Instructions to follow:
Find all the lines in the material below with the word "behave", and copy them.

Extracted records:
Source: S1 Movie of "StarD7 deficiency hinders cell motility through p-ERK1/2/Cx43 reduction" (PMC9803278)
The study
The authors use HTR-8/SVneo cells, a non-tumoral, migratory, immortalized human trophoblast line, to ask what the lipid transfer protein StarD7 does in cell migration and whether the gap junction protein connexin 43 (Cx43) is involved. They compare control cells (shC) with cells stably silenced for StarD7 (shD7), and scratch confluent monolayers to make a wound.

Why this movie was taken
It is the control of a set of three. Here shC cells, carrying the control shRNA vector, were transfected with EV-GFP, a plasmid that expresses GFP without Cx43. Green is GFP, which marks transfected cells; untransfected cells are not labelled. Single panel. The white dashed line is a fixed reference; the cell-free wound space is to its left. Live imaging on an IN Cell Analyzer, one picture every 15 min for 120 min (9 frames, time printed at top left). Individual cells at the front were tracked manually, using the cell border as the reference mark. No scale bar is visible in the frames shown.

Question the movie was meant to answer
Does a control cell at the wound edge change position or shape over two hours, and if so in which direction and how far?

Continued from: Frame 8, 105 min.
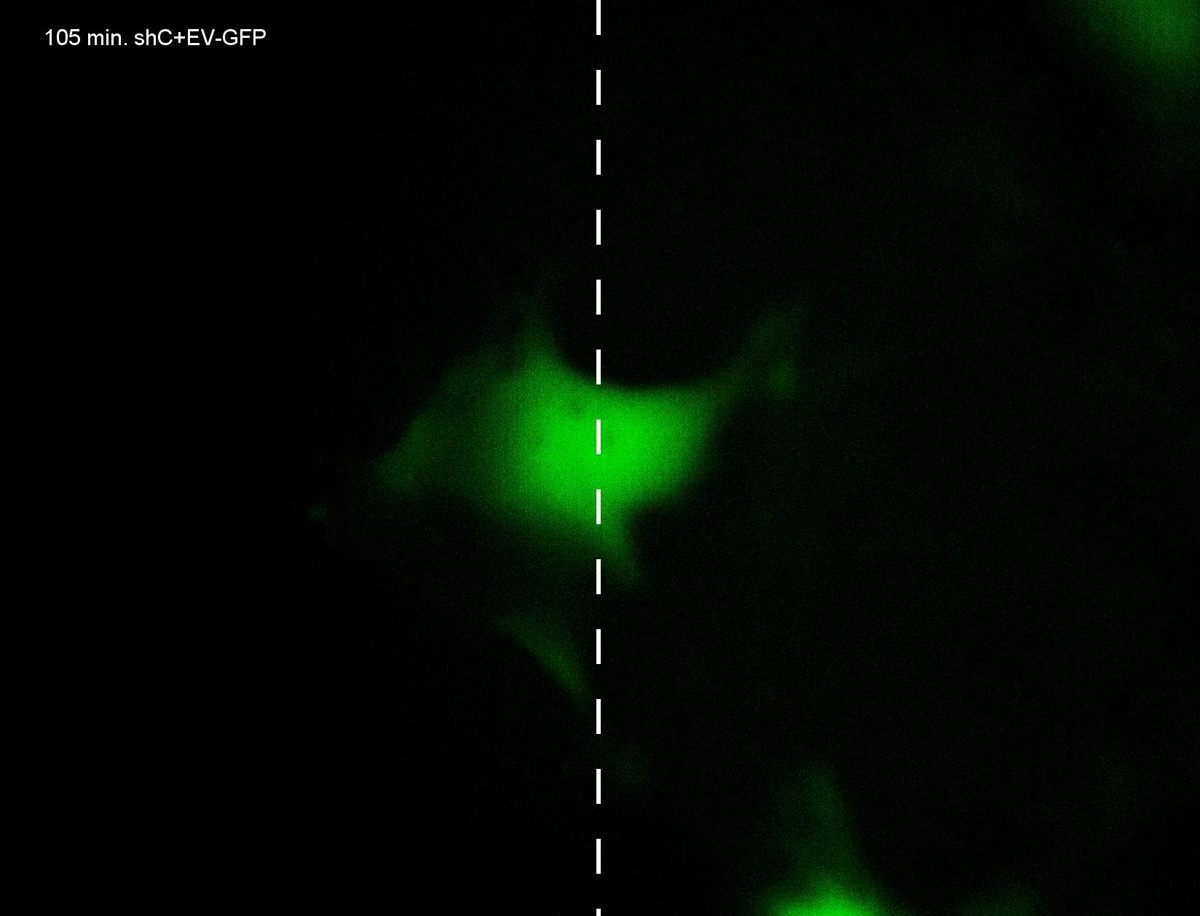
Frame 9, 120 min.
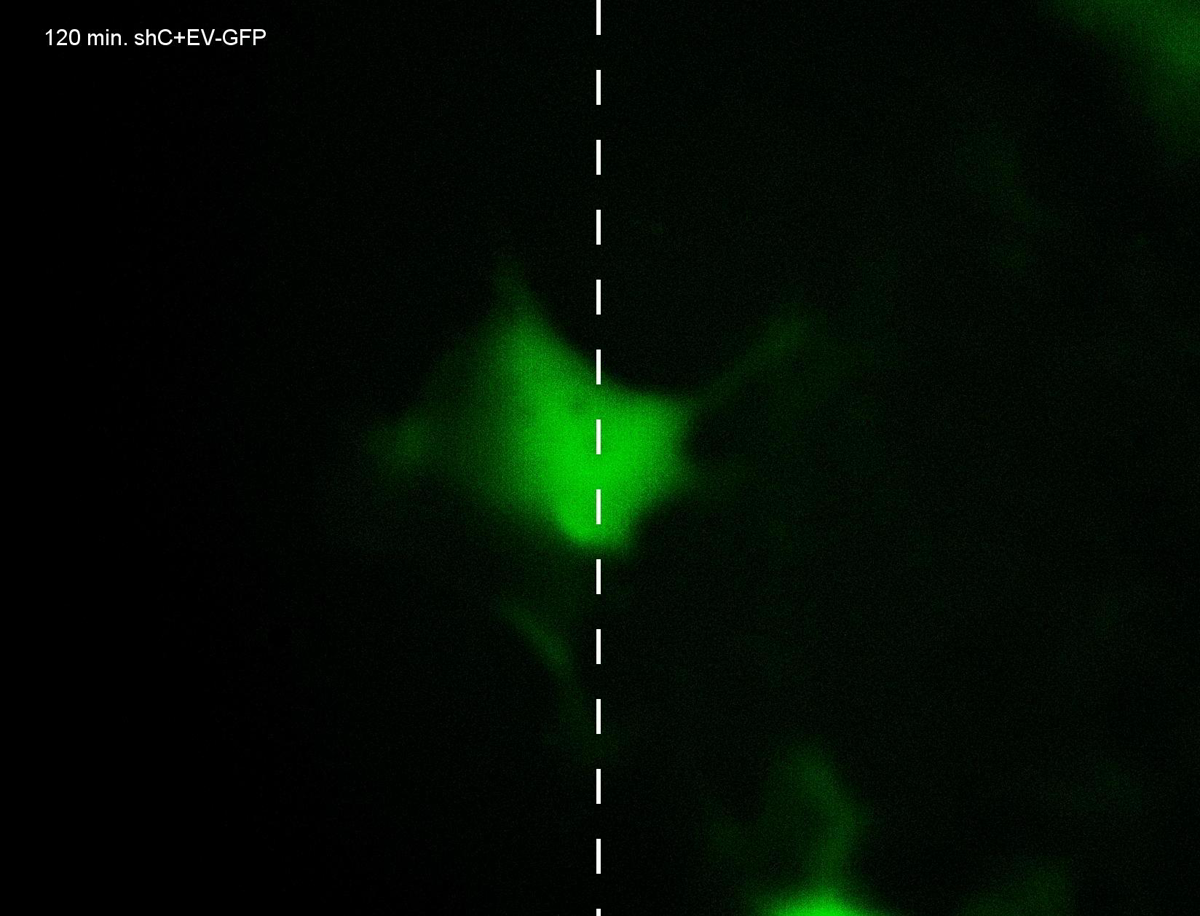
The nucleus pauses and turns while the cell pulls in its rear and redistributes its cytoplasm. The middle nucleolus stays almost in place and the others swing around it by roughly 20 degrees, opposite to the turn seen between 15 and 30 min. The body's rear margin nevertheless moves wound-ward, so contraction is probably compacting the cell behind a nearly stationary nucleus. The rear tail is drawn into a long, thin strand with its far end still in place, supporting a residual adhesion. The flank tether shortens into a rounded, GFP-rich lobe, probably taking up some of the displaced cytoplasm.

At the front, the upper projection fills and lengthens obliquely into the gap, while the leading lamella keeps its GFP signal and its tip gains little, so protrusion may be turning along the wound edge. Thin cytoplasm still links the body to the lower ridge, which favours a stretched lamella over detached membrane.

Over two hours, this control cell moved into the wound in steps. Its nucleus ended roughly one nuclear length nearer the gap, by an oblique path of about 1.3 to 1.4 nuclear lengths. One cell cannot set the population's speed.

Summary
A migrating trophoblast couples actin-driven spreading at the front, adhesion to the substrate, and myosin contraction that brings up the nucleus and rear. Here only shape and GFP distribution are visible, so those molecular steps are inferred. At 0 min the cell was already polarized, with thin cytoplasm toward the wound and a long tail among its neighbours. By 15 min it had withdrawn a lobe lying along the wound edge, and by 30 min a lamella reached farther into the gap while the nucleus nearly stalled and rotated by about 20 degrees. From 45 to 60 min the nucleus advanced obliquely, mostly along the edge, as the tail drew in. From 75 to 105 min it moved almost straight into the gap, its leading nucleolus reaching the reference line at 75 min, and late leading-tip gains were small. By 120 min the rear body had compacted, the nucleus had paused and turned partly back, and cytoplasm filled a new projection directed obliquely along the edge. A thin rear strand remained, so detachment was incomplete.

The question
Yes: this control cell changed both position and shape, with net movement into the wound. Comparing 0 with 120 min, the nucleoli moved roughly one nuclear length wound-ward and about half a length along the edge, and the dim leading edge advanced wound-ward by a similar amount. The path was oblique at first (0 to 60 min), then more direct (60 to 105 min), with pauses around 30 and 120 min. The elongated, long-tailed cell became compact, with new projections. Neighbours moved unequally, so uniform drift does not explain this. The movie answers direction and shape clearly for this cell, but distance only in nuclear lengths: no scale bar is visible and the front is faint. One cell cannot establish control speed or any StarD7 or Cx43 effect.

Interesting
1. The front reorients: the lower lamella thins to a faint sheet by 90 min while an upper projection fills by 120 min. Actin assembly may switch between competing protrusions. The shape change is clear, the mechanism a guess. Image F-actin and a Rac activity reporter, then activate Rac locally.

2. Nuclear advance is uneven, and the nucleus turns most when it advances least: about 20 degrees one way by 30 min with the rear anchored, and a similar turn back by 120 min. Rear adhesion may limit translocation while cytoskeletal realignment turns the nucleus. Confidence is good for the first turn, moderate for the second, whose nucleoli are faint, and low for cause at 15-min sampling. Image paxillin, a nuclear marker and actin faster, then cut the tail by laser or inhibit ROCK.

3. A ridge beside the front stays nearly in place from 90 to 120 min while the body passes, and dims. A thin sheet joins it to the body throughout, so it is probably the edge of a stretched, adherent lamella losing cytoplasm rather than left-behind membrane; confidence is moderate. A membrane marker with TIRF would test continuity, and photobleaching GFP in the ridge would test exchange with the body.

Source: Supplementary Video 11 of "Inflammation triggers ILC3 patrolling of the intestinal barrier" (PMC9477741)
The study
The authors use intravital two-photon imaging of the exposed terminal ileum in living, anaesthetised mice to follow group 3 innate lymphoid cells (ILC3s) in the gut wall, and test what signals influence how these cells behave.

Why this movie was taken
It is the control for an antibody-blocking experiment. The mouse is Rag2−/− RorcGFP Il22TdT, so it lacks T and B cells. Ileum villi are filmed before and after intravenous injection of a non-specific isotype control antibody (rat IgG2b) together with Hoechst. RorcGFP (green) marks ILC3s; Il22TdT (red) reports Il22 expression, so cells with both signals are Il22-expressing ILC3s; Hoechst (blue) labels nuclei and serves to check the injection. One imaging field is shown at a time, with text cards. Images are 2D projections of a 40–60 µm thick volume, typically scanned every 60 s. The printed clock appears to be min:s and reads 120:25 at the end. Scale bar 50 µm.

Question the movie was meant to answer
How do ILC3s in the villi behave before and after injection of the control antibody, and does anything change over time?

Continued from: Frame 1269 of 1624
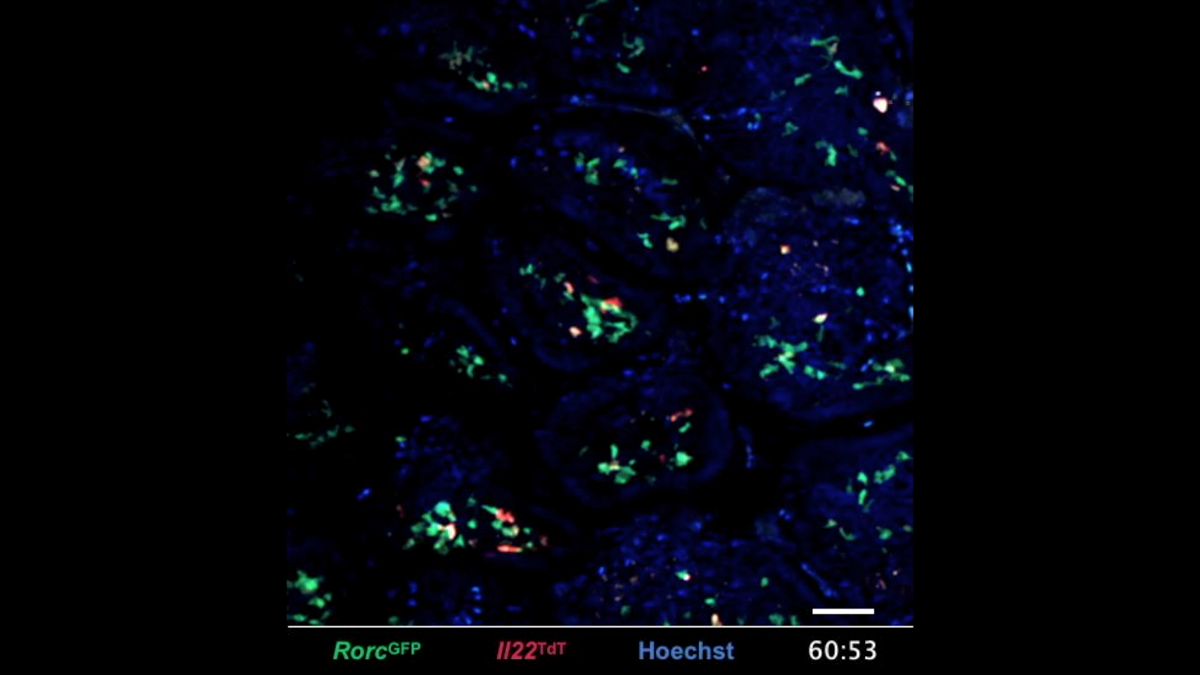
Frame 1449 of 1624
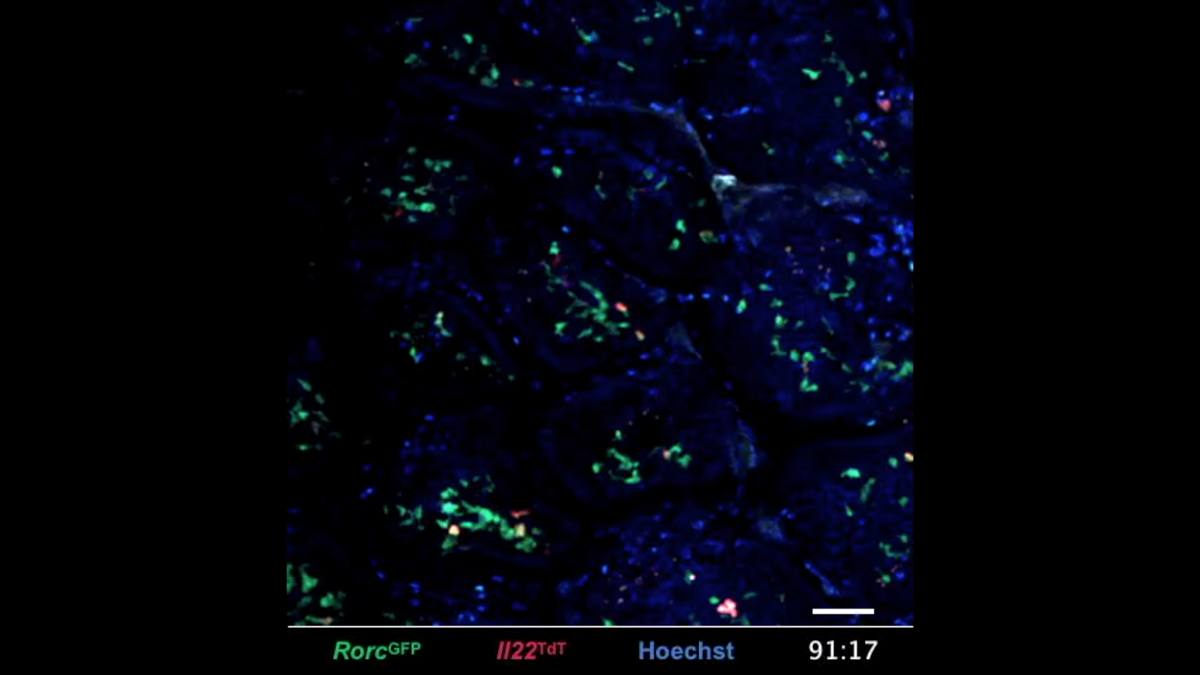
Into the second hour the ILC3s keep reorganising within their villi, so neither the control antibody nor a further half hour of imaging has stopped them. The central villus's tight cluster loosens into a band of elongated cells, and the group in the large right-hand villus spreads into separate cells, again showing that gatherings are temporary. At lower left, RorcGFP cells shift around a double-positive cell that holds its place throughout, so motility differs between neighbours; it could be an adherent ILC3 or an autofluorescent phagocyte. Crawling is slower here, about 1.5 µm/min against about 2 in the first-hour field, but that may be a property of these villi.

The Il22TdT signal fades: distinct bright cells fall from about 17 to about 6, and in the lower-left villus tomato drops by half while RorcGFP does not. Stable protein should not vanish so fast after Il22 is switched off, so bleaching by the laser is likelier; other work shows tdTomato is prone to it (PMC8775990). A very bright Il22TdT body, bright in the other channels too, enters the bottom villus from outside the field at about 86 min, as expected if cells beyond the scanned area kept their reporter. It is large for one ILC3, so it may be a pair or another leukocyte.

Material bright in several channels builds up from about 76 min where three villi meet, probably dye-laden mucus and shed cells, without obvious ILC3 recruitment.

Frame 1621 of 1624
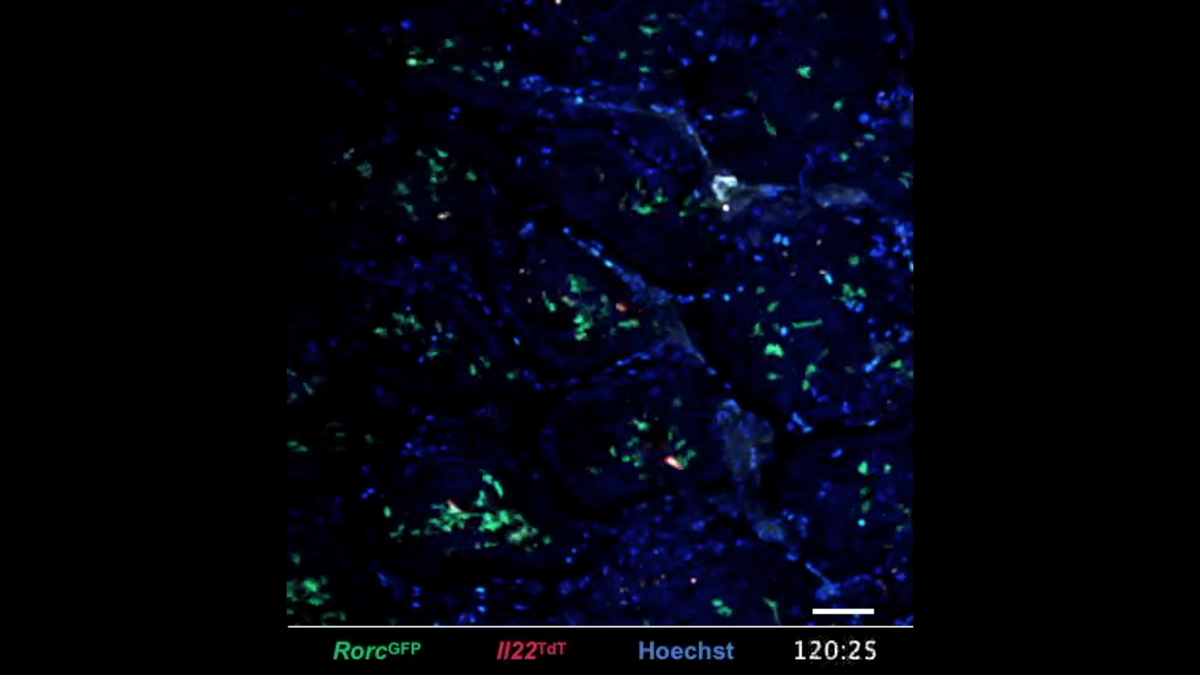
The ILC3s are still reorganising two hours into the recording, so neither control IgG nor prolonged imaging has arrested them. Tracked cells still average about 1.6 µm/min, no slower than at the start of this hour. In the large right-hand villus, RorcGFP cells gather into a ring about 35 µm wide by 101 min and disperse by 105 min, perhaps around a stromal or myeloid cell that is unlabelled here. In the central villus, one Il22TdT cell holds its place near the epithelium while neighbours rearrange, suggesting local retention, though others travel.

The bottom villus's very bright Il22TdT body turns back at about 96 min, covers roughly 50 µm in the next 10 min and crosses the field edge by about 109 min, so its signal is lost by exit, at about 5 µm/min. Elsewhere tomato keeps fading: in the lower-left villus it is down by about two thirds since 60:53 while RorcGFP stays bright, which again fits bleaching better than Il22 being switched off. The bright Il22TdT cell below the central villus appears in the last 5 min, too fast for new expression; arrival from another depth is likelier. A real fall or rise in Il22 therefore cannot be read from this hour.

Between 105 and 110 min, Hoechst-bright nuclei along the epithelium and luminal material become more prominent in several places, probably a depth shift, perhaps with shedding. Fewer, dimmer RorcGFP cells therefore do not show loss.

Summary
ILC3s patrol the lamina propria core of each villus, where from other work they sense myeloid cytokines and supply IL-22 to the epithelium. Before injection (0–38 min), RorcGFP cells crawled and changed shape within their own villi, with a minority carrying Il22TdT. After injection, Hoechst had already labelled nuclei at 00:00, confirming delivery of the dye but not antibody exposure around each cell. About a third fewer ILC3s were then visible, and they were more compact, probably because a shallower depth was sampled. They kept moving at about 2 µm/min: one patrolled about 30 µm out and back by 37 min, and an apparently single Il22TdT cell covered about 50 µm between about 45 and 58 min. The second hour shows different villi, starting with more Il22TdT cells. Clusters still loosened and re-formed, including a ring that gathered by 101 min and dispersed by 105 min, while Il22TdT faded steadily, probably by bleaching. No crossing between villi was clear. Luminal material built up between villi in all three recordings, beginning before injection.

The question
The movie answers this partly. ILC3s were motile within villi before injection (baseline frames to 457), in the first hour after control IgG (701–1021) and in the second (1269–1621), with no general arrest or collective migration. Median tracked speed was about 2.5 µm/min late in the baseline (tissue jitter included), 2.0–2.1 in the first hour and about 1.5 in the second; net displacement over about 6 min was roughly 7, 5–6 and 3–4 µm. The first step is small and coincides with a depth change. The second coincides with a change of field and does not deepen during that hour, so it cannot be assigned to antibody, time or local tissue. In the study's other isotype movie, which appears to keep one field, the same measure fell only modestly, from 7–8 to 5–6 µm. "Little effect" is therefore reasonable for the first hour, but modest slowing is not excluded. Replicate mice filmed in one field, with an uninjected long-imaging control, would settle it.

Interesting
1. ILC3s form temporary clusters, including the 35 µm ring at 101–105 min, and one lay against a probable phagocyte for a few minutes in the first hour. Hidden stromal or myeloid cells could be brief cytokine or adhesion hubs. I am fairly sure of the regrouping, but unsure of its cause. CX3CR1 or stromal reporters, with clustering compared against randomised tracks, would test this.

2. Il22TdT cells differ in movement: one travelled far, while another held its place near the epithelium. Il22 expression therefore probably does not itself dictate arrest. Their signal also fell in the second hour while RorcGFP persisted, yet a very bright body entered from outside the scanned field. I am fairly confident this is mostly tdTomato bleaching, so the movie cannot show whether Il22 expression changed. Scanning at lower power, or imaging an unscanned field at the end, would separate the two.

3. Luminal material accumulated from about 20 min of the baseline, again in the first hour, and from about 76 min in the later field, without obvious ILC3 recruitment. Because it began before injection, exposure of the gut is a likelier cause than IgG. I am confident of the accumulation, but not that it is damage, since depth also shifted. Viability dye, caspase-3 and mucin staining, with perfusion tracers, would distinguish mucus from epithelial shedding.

Result of this exercise:
The authors use intravital two-photon imaging of the exposed terminal ileum in living, anaesthetised mice to follow group 3 innate lymphoid cells (ILC3s) in the gut wall, and test what signals influence how these cells behave.
How do ILC3s in the villi behave before and after injection of the control antibody, and does anything change over time?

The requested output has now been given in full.